Hi all,
I’m having an issue with an NFS mount that I use for serving podcasts through audibookshelf. The issue has been ongoing for months, and I’m not sure where the problem is and how to start debugging.
My setup:
- Unraid with NFS share “podcasts” set up
- Proxmox on another machine, with VM running Fedora Server 40.
- Storage set up in Fedora to mount the “podcasts” share on boot, works fine
- docker container on the same Fedora VM has Audiobookshelf configured with the “podcasts” mount passed through in the docker-compose file.
The issue:
NFS mount randomly drops. When it does, I need to manually mount it again, then restart the Audiobookshelf container (or reboot the VM, but I have other services).
There doesn’t seem to be any rhyme or reason to the unmount. It doesn’t coincide to any scheduled updates or spikes in activity. No issue on the Unraid side that I can see. Sometimes it drops over night, sometimes mid day. Sometimes it’s fine for a week, other times I’m remounting twice a day. What has finally forced me to seek help is the other day I was listening to a podcast, paused for 10-15 mins and couldn’t restart the episode until I went through the manual mount procedure. I checked and it was not due to the disk sinning down.
I’ve tried updating everything I could, issue persists. I only just updated to Fedora 40. It was on 38 previously and initially worked for many months without issue, then randomly started dropping the NFS mounts (I tried setting up other share mounts and same problem). Update to 39, then 40 and issue persists.
I’m not great with logs but I’m trying to learn.
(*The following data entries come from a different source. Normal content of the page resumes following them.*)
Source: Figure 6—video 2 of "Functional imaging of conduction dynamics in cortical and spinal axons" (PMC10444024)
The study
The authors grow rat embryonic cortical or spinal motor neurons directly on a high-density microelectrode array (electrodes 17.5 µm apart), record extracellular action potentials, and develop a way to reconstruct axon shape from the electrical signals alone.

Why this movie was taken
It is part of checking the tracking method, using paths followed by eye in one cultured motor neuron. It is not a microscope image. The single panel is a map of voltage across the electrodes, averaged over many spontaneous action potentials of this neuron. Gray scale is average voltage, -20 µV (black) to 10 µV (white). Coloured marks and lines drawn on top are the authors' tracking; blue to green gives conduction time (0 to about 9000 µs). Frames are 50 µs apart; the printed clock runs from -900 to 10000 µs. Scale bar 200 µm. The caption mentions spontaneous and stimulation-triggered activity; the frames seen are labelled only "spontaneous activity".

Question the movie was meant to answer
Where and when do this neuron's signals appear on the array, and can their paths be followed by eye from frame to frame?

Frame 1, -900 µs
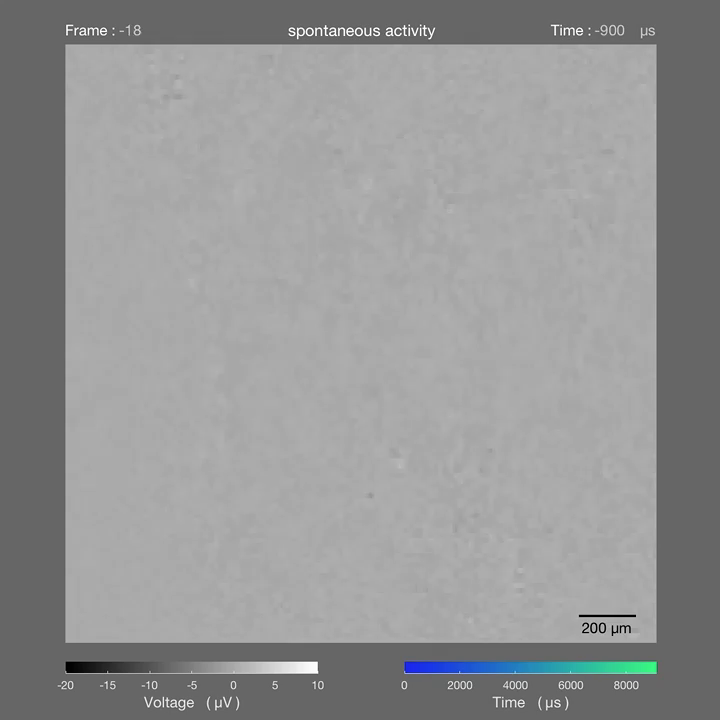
The system is one rat embryonic spinal motor neuron, with at least part of its long axon lying directly on the electrodes; whether its soma and dendrites lie there too is not yet clear. In cultured neurons generally, an action potential starts at the axon initial segment, where sodium channels are densest. Sodium rushing in makes the fluid just outside the membrane negative, while return current leaving neighbouring membrane makes it slightly positive. Each active stretch depolarises the next, so a negative spot should travel along every axonal branch. Without myelin, as is probable here, conduction is typically a fraction of a metre per second, so a spike needs milliseconds to cover millimetres of axon. Axonal signals are only microvolts, and averaging many spontaneous spikes keeps what is time-locked to this neuron while cancelling most of its neighbours' firing. The experiment asks whether those moving sodium currents can be followed by eye to reveal the axon's path.

At -900 µs the neuron appears to be at rest, before its spike: voltage sits near 0 µV across the array, and neither the full map nor the close-up shows a coherent sink or source. The few faint specks are probably residual noise or incompletely averaged activity from other cells. A silent axon is electrically invisible here, so neither the soma nor any branch can yet be located.

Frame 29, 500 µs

Nothing sticks out so far.
Does anyone have any ideas how I can debug and hopefully fix this?
I’m going to have to cut up my nerd card here, but I had similar issues with NFS exports from my roll-your-own build.
After a month of troubleshooting I decided that working is better than purity so I just mounted the SMB shares instead and everything just worked going forward.
Best I can tell, NFS is just very very finnicky when it comes to hardware accessibility (drive spun down, etc.), network reliability, and is just a lot less robust than other options. I never was able to trace why NFS was the one and only thing that never seemed to work right, but at least there’s other options as a workaround?
I did the hackiest, lamest thing back in the day… I had my client write the current date and time to a file on the share every two minutes as a Cron job… Kept it working for months! I saw it on a forum somewhere, tried it, and… Shocked Pikachu face I don’t know if I ever disabled that Cron job! Haha!
And as a bonus, presumably you have a nice file filled with historic dates and times!
I checked, it’s still there! (It doesn’t append, it overwrites, so no, I just have a file with the current date and time accurate to within two minutes.)
NFSv3 (udp, stateless) was always as reliable as the network infra under Linux, I found. NFSv4 made things a bit more complicated.
You don’t want any NAT / stateful connection tracking in the network path (anything that could hiccup and forget), and wired connections only for permanent storage mounts, of course.
Yeah it was NAS -> DAC -> Switch -> endpoints and for whatever reason, for some use cases, it would just randomly hiccup and break shit.
I could never figure out what the problem was and as far as I could tell there was nothing in the network path that stopped working or flapped or whatever unless it did it so fast it didn’t trigger any monitoring stuff, yet somehow still broke NFS (and only NFS).
Figured after a bit that since everything else seemed fine, and the data was being exported via like 6 other methods, that meh, I’ll just use something else.